Assignment:
Keep only the lines from the start of the data through the line containing "Continued from: Frame 67, 36.0 h", and output them exactly.

Stored data entries:
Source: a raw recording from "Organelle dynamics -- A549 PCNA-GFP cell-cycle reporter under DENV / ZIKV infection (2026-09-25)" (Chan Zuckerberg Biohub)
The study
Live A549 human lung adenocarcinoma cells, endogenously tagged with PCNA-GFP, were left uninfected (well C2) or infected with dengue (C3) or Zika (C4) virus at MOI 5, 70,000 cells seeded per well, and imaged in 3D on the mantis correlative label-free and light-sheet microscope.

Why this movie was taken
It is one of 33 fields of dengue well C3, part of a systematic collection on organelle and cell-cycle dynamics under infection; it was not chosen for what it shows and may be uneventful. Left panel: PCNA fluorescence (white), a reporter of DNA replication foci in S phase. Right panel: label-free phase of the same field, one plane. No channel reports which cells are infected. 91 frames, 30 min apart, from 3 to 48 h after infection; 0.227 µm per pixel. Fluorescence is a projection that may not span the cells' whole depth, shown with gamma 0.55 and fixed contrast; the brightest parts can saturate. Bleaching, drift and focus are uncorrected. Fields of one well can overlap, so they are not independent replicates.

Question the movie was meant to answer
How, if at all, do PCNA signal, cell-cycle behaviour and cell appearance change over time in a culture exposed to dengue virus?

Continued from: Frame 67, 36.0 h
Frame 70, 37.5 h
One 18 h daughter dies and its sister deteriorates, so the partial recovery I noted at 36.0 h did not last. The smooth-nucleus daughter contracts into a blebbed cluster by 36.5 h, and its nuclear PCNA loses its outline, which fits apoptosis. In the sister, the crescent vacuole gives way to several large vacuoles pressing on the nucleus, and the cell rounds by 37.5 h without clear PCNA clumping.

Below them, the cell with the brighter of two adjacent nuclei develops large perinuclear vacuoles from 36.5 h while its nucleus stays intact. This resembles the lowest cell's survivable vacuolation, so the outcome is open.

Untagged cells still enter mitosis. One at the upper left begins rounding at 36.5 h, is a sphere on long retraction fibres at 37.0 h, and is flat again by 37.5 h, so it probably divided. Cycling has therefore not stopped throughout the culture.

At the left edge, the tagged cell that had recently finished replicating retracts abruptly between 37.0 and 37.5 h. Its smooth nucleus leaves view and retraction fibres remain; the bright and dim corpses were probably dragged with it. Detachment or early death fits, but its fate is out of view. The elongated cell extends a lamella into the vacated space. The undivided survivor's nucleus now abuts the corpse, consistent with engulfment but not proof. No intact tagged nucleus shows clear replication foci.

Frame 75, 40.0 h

Answer section:
Source: a raw recording from "Organelle dynamics -- A549 PCNA-GFP cell-cycle reporter under DENV / ZIKV infection (2026-09-25)" (Chan Zuckerberg Biohub)
The study
Live A549 human lung adenocarcinoma cells, endogenously tagged with PCNA-GFP, were left uninfected (well C2) or infected with dengue (C3) or Zika (C4) virus at MOI 5, 70,000 cells seeded per well, and imaged in 3D on the mantis correlative label-free and light-sheet microscope.

Why this movie was taken
It is one of 33 fields of dengue well C3, part of a systematic collection on organelle and cell-cycle dynamics under infection; it was not chosen for what it shows and may be uneventful. Left panel: PCNA fluorescence (white), a reporter of DNA replication foci in S phase. Right panel: label-free phase of the same field, one plane. No channel reports which cells are infected. 91 frames, 30 min apart, from 3 to 48 h after infection; 0.227 µm per pixel. Fluorescence is a projection that may not span the cells' whole depth, shown with gamma 0.55 and fixed contrast; the brightest parts can saturate. Bleaching, drift and focus are uncorrected. Fields of one well can overlap, so they are not independent replicates.

Question the movie was meant to answer
How, if at all, do PCNA signal, cell-cycle behaviour and cell appearance change over time in a culture exposed to dengue virus?

Continued from: Frame 67, 36.0 h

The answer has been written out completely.